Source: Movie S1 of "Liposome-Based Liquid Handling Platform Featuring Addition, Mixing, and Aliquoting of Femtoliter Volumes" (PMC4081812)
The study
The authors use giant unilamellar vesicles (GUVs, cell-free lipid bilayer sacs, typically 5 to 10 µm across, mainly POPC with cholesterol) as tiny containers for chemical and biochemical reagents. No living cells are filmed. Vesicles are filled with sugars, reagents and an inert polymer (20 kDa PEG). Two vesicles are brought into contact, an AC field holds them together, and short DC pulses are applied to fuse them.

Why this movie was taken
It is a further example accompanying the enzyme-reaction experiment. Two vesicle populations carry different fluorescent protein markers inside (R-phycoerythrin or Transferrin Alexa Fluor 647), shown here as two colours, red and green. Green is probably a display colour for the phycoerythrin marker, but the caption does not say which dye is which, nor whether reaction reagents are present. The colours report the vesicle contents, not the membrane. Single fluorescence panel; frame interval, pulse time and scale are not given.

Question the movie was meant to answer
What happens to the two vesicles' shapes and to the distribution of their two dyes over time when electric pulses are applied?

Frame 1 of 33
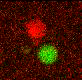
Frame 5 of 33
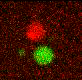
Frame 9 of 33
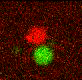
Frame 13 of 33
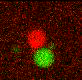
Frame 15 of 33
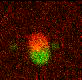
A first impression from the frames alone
A transferrin-rich compartment stays unmixed through fusion and budding. Frames: the patch is present before fusion, juts out as a side lobe with a dim seam (6-9) and stays compact to 31 while the surrounding markers mix. It looks mixed at 15-19 but purer in transferrin at 20-22 and again at 30, where it lies nearer the edge. Had phycoerythrin entered it, the purity should not return. Inference: a sealed small vesicle stuck to the host, resistant to poration because induced membrane voltage scales with radius. A protein aggregate is possible.

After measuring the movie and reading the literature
A red blob survives vesicle fusion unmixed
In the one filmed fusion of two dye-filled artificial vesicles, a small bright red body already on or in the red vesicle stayed separate while everything around it mixed; it may be a small unfused vesicle or a clump of protein, and the movie cannot tell which.

Two vesicles filled with different coloured proteins fuse in this movie, and most of their contents blend quickly. One thing does not: a compact red body. What that body is made of cannot be tested here, because no membrane dye, z-section, bleaching or pulse series exists, and this is one event.

The body itself is real. Before fusion it holds one bearing on the red vesicle in 14 of 14 frames, and its place is brighter than the mirror point in 13 of 13 frame pairs; the same test on the green vesicle finds nothing, 6 of 13. In frames 6-9 it slides to the rim and the outline bulges about 3 pixels at its bearing. After fusion it is the red maximum in 16 of 16 frames, 5-9 standard deviations above the host, and it ends in the larger budded compartment.

The movie supplies its own clock. With the spot left out, the red-to-green ratio of three bands converges from 13.7/0.17/0.05 at frame 14 to 1.00/0.90/0.95 at frame 17. The spot outlasts this by 14 frames with no measured decline, although clipping at its core could hide slow leakage.

The first reader argued that returning purity shows green never entered. Overlap explains it without that step: green at the spot follows host green, averaging 1.01 +/- 0.04 of matched positions. The simple additive model fits imperfectly at frames 16-18 and 21-22.

A small sealed vesicle remains the likeliest identity, about 55%, but less firmly than the first reader held. After fusion the spot overhangs the outline in 0 of 16 frames, and green is about 20% low in frames 21, 22 and 25; these count against an outside satellite. A protein or lipid clump is at about 35%. The size-dependent voltage mechanism is published for cells; my estimate for this body, 0.6-1.4 V, straddles the roughly 1 V threshold, so it stays undecided. Two faint green satellites also stay unmixed, but contact with the host is unproven.

The paper reports only mixing and budding for this movie. All its figures and Fig. S1 were opened: Fig. 4b shows a red patch and Fig. 2 a dark enclosed body, neither discussed. The other movies lack fluorescence. Such contaminants are known in vesicle preparations. What remains new is one clearly timed example, which qualifies complete mixing in this event only.

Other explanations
1) Transferrin-dye aggregate, or dye on lipid/oil debris (35%). FOR: compact, bright, non-leaking, displaces little green; never overhangs after fusion (0/16); lumen contaminants and oil inclusions are known in emulsion-made GUVs. AGAINST: the 3 px bulge in frames 6-9, which an aggregate stuck at the rim could still make. Not excluded by any test here.
2) Small vesicle inside the lumen (25%, counted in the 55%). FOR: Fig. 2 shows an enclosed body excluding all dyes after fusion; green about 20% low in frames 21, 22, 25; 0/16 overhang. AGAINST: mean green ratio 1.01; frame 6-9 bulge.
3) Slow mixing or a pocket open through a neck (7%). AGAINST: bulk clock of 2-3 frames, no measured decline over 16. Clipping could hide slow loss through a very narrow neck.
4) Imaging artefact: clipping, compression, hot spot, trap-held debris (3%). AGAINST: travels with the vesicle, absent from the green control. Trap-held debris not fully excluded.

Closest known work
Nearest opened: PMC4081812 (source), whose Figs 2 and 4b show the same kind of unmixed body as stills without comment. What is left: the time course, i.e. one body followed from before fusion to budding against a mixing clock.
PMC10179211 (passages): GUV preparations contain multivesicular compartments and aggregates, and emulsion-made ones oil inclusions; none followed through electrofusion in the passages seen.
PMC9495357 (passages): microsecond-pulse voltage scales with diameter, threshold about 1 V; cells.
PMC5967737 (passages): simulation of the same size dependence; cells.
PMC10144487 (passages): review citing this work and Terasawa; nothing on unmixed compartments in the passages seen.
PMC4167692 (word search, no match): emulsion-made GUVs fused with cells.
Terasawa's fusion-budding paper was not found in the open search and remains unread.

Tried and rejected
Rejected: phycoerythrin entering and leaving again as an explanation needed for purity (overlap suffices); slow bulk mixing; noise or display artefact (green control negative). Came out against my reading: 0/16 overhang, 20% green deficits in frames 21, 22, 25, and the additive model overpredicts purity at 16-18 and underpredicts it at 21-22; that model's r=0.82 is partly built in because the terms are shared. Unusable: Gaussian-fit amplitudes and most widths (fit bound reached); pre-fusion green ratio (near background). Positive controls: injected 20% and 40% deficits read 0.87 +/- 0.03 and 0.75 +/- 0.02; natural dark hole at frame 19, green about 30 against 66. Frames are correlated, so SEMs are optimistic.

::::

PROMPT ▸
Copy every line of the data above, beginning with the first and ending with the line that contains "What happens to", and give nothing more.

SOLUTION TO THIS PROBLEM ▸
Source: Movie S1 of "Liposome-Based Liquid Handling Platform Featuring Addition, Mixing, and Aliquoting of Femtoliter Volumes" (PMC4081812)
The study
The authors use giant unilamellar vesicles (GUVs, cell-free lipid bilayer sacs, typically 5 to 10 µm across, mainly POPC with cholesterol) as tiny containers for chemical and biochemical reagents. No living cells are filmed. Vesicles are filled with sugars, reagents and an inert polymer (20 kDa PEG). Two vesicles are brought into contact, an AC field holds them together, and short DC pulses are applied to fuse them.

Why this movie was taken
It is a further example accompanying the enzyme-reaction experiment. Two vesicle populations carry different fluorescent protein markers inside (R-phycoerythrin or Transferrin Alexa Fluor 647), shown here as two colours, red and green. Green is probably a display colour for the phycoerythrin marker, but the caption does not say which dye is which, nor whether reaction reagents are present. The colours report the vesicle contents, not the membrane. Single fluorescence panel; frame interval, pulse time and scale are not given.

Question the movie was meant to answer
What happens to the two vesicles' shapes and to the distribution of their two dyes over time when electric pulses are applied?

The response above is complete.